What to work on >>
Write out the lines below once more, exactly as they appear. Do not include pictures.

Stored data:
* * * * * * * * *

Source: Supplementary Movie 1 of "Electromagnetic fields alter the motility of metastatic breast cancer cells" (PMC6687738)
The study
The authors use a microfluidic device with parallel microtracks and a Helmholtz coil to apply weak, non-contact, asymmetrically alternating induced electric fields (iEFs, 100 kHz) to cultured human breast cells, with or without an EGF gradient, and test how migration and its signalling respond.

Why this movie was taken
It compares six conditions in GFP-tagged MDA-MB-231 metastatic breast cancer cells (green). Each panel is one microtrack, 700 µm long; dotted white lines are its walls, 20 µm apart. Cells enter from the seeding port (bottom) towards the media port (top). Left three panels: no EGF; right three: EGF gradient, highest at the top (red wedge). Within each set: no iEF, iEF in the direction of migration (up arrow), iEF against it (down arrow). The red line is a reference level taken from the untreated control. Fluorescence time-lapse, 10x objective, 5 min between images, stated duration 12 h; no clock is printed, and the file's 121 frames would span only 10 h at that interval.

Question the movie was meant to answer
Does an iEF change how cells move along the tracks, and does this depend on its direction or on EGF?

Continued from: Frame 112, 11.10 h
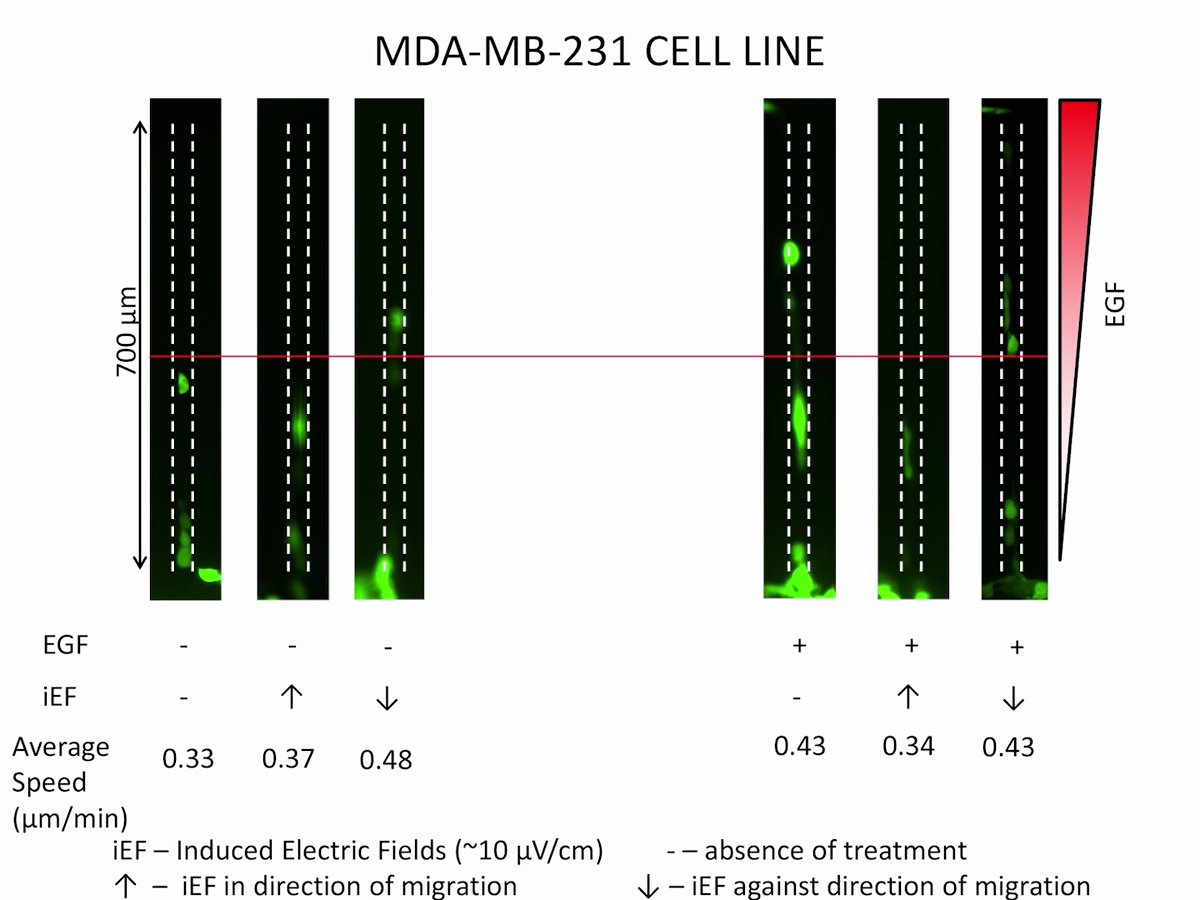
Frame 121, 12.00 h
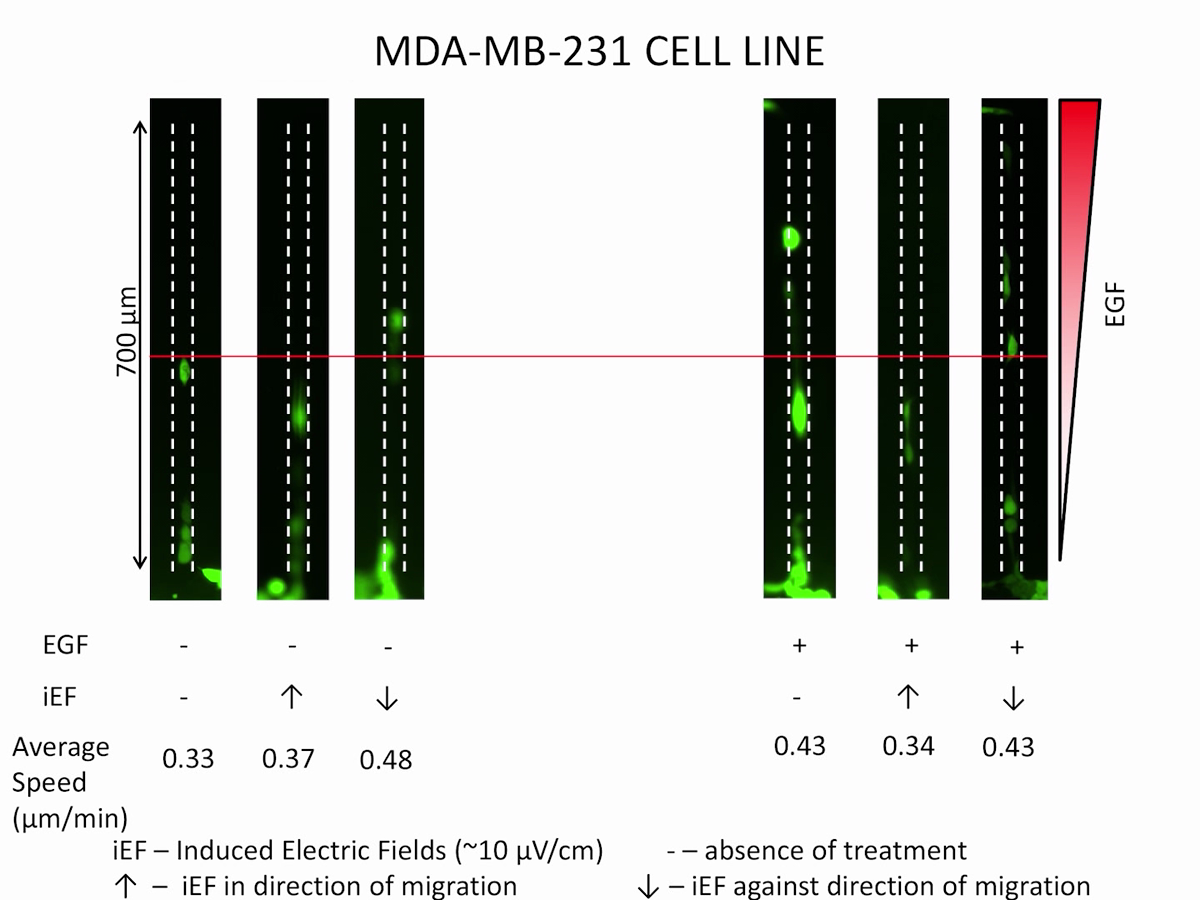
The film ends with cells advancing at ordinary crawling speeds. The untreated leader gains about 20 µm, placing its front just below the reference line. The upper EGF-alone cell gains about 25 µm; summed over the film, it has climbed farther, beyond its head start, so EGF may have helped, but this compares only two cells. Below it, the front follower pulls its rear up about 45 µm with little front advance, consistent with myosin contraction, while a cell at the mouth extends a process about 40 µm.

With EGF and the upward field, the thin cell's front gains about 40 µm and its rear about 25 µm, so its ascent holds; it ends as two thicker ends joined by a thin middle. With EGF and the opposing field, the dim spindle moves about 40 µm further from the stalled cell it overtook, so this field direction permits both outcomes in one track.

Without EGF, the upward-field leader gains about 15–20 µm; the opposing-field lobe stays motionless. That track's lead came largely from one burst that ended in rupture, so these few cells cannot establish a directional iEF effect.

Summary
MDA-MB-231 cells crawl up confining tracks by extending a front, holding it and pulling up the rear, probably through actin assembly, adhesion and myosin contraction; GFP shows only the shape changes. During the first 2 h, most spread and entered. From 2 to 7 h they moved in bursts, and followers often stalled.

The untreated leader climbed about 280 µm over the film, and the upward-field leader without EGF about 200 µm. Under the opposing field without EGF, a bright cell and the lobe ahead of it climbed slowly until 7.3 h, then ran at up to 2.5–3.5 µm/min. At about 9.4 h the bright cell burst, releasing its GFP along the track, and the lobe stopped.

With EGF alone, the upper cell climbed steadily by about 370 µm, while its followers lagged. With EGF and the upward field, a thin cell repeatedly lost its advances until 8.0 h, then climbed over 200 µm without withdrawing. With EGF and the opposing field, the cell at the reference line barely moved, while a dim spindle climbed about 270 µm after 6.5 h and overtook it.

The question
The movie answers this only partly. Cells advance without an iEF and under both directions, so neither direction is required for migration or blocks it. Without EGF, the opposing-field pair leads at 9.30 h, but mainly through one burst that ended in rupture; by 12.00 h the untreated leader has out-climbed the upward-field leader. With EGF, the upward-field cell lags until 8.0 h, then climbs faster than the EGF-alone cell; opposing-field cells range from stalled to as fast as the EGF-alone cell.

The printed averages suggest an opposing-field gain without EGF (0.48 versus 0.33 µm/min) and an upward-field loss with EGF (0.34 versus 0.43). One track each, unequal starts, an uncertain 10 or 12 h duration, and wall spacing that disagrees with the length arrow prevent confirmation here.

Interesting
1. The opposing-field cell without EGF accelerates, then ruptures (8.00–9.40 h). GFP spreads about 150–200 µm both ways within one interval and fades, so lysis is well supported. The lobe ahead keeps its GFP, so it is probably a separate sealed body that was pushed or attached. Whether the run was low-adhesion migration or drift of a failing cell is uncertain; the two-way spread argues against strong upward flow. Tracer beads, a membrane label and a death dye would separate these.

2. With EGF and the opposing field, the dim spindle leaves a lower cell by 6.5 h, reaches the stalled reference-line cell at about 8.5 h, slides along the opposite wall and clears it by 11.1 h. Neighbours need not block a track, and one field and gradient can hold a fast and a stalled cell side by side. Confidence is high because the path is continuous; why the two differ is unknown. Two-colour mixing with adhesion markers would test it.

3. With EGF and the upward field, the thin cell extends and withdraws repeatedly, then switches at 8.0 h to sustained ascent at about 1 µm/min. Protrusion may be intact throughout while front adhesion at first fails. The switch is clear, but the mechanism and any link to the field are guesses. Imaging paxillin and F-actin while switching the field, across many cells, would test both.

* * * * * * * * *

Solution to the exercise >>
Source: Supplementary Movie 1 of "Electromagnetic fields alter the motility of metastatic breast cancer cells" (PMC6687738)
The study
The authors use a microfluidic device with parallel microtracks and a Helmholtz coil to apply weak, non-contact, asymmetrically alternating induced electric fields (iEFs, 100 kHz) to cultured human breast cells, with or without an EGF gradient, and test how migration and its signalling respond.

Why this movie was taken
It compares six conditions in GFP-tagged MDA-MB-231 metastatic breast cancer cells (green). Each panel is one microtrack, 700 µm long; dotted white lines are its walls, 20 µm apart. Cells enter from the seeding port (bottom) towards the media port (top). Left three panels: no EGF; right three: EGF gradient, highest at the top (red wedge). Within each set: no iEF, iEF in the direction of migration (up arrow), iEF against it (down arrow). The red line is a reference level taken from the untreated control. Fluorescence time-lapse, 10x objective, 5 min between images, stated duration 12 h; no clock is printed, and the file's 121 frames would span only 10 h at that interval.

Question the movie was meant to answer
Does an iEF change how cells move along the tracks, and does this depend on its direction or on EGF?

Continued from: Frame 112, 11.10 h
Frame 121, 12.00 h
The film ends with cells advancing at ordinary crawling speeds. The untreated leader gains about 20 µm, placing its front just below the reference line. The upper EGF-alone cell gains about 25 µm; summed over the film, it has climbed farther, beyond its head start, so EGF may have helped, but this compares only two cells. Below it, the front follower pulls its rear up about 45 µm with little front advance, consistent with myosin contraction, while a cell at the mouth extends a process about 40 µm.

With EGF and the upward field, the thin cell's front gains about 40 µm and its rear about 25 µm, so its ascent holds; it ends as two thicker ends joined by a thin middle. With EGF and the opposing field, the dim spindle moves about 40 µm further from the stalled cell it overtook, so this field direction permits both outcomes in one track.

Without EGF, the upward-field leader gains about 15–20 µm; the opposing-field lobe stays motionless. That track's lead came largely from one burst that ended in rupture, so these few cells cannot establish a directional iEF effect.

Summary
MDA-MB-231 cells crawl up confining tracks by extending a front, holding it and pulling up the rear, probably through actin assembly, adhesion and myosin contraction; GFP shows only the shape changes. During the first 2 h, most spread and entered. From 2 to 7 h they moved in bursts, and followers often stalled.

The untreated leader climbed about 280 µm over the film, and the upward-field leader without EGF about 200 µm. Under the opposing field without EGF, a bright cell and the lobe ahead of it climbed slowly until 7.3 h, then ran at up to 2.5–3.5 µm/min. At about 9.4 h the bright cell burst, releasing its GFP along the track, and the lobe stopped.

With EGF alone, the upper cell climbed steadily by about 370 µm, while its followers lagged. With EGF and the upward field, a thin cell repeatedly lost its advances until 8.0 h, then climbed over 200 µm without withdrawing. With EGF and the opposing field, the cell at the reference line barely moved, while a dim spindle climbed about 270 µm after 6.5 h and overtook it.

The question
The movie answers this only partly. Cells advance without an iEF and under both directions, so neither direction is required for migration or blocks it. Without EGF, the opposing-field pair leads at 9.30 h, but mainly through one burst that ended in rupture; by 12.00 h the untreated leader has out-climbed the upward-field leader. With EGF, the upward-field cell lags until 8.0 h, then climbs faster than the EGF-alone cell; opposing-field cells range from stalled to as fast as the EGF-alone cell.

The printed averages suggest an opposing-field gain without EGF (0.48 versus 0.33 µm/min) and an upward-field loss with EGF (0.34 versus 0.43). One track each, unequal starts, an uncertain 10 or 12 h duration, and wall spacing that disagrees with the length arrow prevent confirmation here.

Interesting
1. The opposing-field cell without EGF accelerates, then ruptures (8.00–9.40 h). GFP spreads about 150–200 µm both ways within one interval and fades, so lysis is well supported. The lobe ahead keeps its GFP, so it is probably a separate sealed body that was pushed or attached. Whether the run was low-adhesion migration or drift of a failing cell is uncertain; the two-way spread argues against strong upward flow. Tracer beads, a membrane label and a death dye would separate these.

2. With EGF and the opposing field, the dim spindle leaves a lower cell by 6.5 h, reaches the stalled reference-line cell at about 8.5 h, slides along the opposite wall and clears it by 11.1 h. Neighbours need not block a track, and one field and gradient can hold a fast and a stalled cell side by side. Confidence is high because the path is continuous; why the two differ is unknown. Two-colour mixing with adhesion markers would test it.

3. With EGF and the upward field, the thin cell extends and withdraws repeatedly, then switches at 8.0 h to sustained ascent at about 1 µm/min. Protrusion may be intact throughout while front adhesion at first fails. The switch is clear, but the mechanism and any link to the field are guesses. Imaging paxillin and F-actin while switching the field, across many cells, would test both.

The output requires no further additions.